» GOAL OF THE EXERCISE
Copy out each line of the material below that holds the string "endothelial".
____
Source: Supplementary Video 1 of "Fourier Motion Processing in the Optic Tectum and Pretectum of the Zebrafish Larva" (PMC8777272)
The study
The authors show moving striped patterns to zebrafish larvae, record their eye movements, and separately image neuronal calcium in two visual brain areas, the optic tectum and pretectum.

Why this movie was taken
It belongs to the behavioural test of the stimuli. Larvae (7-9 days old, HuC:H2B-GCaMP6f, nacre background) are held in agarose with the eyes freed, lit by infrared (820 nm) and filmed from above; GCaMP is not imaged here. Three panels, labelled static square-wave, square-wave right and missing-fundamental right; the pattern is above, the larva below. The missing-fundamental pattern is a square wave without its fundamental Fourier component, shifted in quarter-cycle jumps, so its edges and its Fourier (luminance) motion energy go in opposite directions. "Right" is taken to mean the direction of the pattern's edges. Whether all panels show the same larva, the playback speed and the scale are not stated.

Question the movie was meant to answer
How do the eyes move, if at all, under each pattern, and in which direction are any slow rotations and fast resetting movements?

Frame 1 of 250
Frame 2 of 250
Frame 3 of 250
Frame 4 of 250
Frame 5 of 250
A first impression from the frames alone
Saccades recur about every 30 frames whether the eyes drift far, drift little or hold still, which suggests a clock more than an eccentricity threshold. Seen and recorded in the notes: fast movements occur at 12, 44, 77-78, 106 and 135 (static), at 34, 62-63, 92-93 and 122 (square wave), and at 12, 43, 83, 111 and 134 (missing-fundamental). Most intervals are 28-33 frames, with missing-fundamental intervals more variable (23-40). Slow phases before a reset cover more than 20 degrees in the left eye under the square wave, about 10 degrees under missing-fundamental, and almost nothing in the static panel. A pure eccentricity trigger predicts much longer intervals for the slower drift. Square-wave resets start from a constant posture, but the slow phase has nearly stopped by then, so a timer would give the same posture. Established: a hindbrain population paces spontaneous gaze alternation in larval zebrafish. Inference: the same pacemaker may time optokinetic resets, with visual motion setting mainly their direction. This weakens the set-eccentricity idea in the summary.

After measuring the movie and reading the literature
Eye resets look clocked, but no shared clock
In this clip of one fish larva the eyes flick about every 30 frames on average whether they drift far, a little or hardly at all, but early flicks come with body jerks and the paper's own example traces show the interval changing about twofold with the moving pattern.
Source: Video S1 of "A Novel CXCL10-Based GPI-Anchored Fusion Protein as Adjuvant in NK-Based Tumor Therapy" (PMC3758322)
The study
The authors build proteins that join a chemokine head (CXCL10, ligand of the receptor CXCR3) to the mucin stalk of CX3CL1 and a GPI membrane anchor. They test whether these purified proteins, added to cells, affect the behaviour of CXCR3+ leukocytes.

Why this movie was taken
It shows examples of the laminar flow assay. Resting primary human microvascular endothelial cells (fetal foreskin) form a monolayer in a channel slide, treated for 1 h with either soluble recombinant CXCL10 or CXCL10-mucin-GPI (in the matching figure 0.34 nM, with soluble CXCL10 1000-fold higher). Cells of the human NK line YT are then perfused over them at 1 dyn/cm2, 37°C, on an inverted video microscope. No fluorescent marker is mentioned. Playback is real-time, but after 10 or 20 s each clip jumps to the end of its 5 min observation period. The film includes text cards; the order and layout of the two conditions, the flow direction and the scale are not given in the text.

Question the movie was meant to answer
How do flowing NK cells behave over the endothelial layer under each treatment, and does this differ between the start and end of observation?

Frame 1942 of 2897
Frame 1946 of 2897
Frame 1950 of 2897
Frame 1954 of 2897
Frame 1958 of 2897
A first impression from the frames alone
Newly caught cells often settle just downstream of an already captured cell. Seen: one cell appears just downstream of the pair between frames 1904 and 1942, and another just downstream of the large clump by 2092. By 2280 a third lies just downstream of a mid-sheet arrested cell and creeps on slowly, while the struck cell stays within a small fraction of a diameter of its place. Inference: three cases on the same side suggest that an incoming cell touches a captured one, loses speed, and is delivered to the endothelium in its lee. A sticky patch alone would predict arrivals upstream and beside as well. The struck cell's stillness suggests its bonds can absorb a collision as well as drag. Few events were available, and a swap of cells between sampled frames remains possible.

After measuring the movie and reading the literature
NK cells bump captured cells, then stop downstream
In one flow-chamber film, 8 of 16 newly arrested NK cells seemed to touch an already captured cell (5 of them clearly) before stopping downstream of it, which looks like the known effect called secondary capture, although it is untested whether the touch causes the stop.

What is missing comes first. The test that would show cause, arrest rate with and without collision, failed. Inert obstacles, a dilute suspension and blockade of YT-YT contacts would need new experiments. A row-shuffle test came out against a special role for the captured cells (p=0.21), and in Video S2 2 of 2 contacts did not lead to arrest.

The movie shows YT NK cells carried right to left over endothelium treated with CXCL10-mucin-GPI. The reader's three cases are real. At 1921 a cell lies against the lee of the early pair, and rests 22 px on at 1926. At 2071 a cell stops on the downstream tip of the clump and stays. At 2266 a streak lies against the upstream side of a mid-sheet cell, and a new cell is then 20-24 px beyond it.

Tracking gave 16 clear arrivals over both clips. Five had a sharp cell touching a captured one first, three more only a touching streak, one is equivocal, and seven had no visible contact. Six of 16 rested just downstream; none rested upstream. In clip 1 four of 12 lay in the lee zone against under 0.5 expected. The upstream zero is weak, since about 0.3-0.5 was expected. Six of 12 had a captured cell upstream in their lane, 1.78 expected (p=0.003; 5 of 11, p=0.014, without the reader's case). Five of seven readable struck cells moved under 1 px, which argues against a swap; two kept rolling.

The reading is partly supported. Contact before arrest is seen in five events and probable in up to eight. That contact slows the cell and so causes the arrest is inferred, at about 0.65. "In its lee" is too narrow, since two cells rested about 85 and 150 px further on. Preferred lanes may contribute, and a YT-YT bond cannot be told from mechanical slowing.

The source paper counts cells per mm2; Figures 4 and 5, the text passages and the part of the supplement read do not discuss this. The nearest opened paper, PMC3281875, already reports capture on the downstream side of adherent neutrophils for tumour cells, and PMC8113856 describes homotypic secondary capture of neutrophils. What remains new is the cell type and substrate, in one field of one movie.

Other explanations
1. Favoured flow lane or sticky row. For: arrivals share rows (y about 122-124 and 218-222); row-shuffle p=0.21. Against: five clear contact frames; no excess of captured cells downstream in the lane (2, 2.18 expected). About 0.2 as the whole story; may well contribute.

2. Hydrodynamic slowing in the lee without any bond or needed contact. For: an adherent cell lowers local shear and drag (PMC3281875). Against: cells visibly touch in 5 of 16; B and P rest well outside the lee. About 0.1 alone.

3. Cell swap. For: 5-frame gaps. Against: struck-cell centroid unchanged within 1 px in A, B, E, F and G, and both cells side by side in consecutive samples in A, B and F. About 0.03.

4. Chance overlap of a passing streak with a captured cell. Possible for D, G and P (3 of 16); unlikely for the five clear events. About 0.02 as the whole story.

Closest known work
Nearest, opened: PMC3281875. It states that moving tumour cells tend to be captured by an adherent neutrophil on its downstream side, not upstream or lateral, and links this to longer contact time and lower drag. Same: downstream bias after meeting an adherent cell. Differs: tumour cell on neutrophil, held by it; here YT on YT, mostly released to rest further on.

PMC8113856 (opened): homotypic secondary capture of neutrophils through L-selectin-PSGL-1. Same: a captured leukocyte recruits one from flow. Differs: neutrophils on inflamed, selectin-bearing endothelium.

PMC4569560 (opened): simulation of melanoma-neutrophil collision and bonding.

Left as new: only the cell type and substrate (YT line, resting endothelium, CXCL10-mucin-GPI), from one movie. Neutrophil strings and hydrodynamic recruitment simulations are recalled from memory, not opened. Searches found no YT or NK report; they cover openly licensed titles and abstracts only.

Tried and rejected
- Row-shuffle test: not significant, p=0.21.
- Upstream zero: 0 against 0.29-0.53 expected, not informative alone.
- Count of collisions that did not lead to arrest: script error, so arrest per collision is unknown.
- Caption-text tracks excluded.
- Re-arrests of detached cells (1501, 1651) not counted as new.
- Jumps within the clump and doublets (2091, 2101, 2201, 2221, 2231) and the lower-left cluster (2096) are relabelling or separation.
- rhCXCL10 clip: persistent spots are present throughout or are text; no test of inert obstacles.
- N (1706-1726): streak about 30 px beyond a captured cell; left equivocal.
____
» EXPECTED OUTPUT
It shows examples of the laminar flow assay. Resting primary human microvascular endothelial cells (fetal foreskin) form a monolayer in a channel slide, treated for 1 h with either soluble recombinant CXCL10 or CXCL10-mucin-GPI (in the matching figure 0.34 nM, with soluble CXCL10 1000-fold higher). Cells of the human NK line YT are then perfused over them at 1 dyn/cm2, 37°C, on an inverted video microscope. No fluorescent marker is mentioned. Playback is real-time, but after 10 or 20 s each clip jumps to the end of its 5 min observation period. The film includes text cards; the order and layout of the two conditions, the flow direction and the scale are not given in the text.
How do flowing NK cells behave over the endothelial layer under each treatment, and does this differ between the start and end of observation?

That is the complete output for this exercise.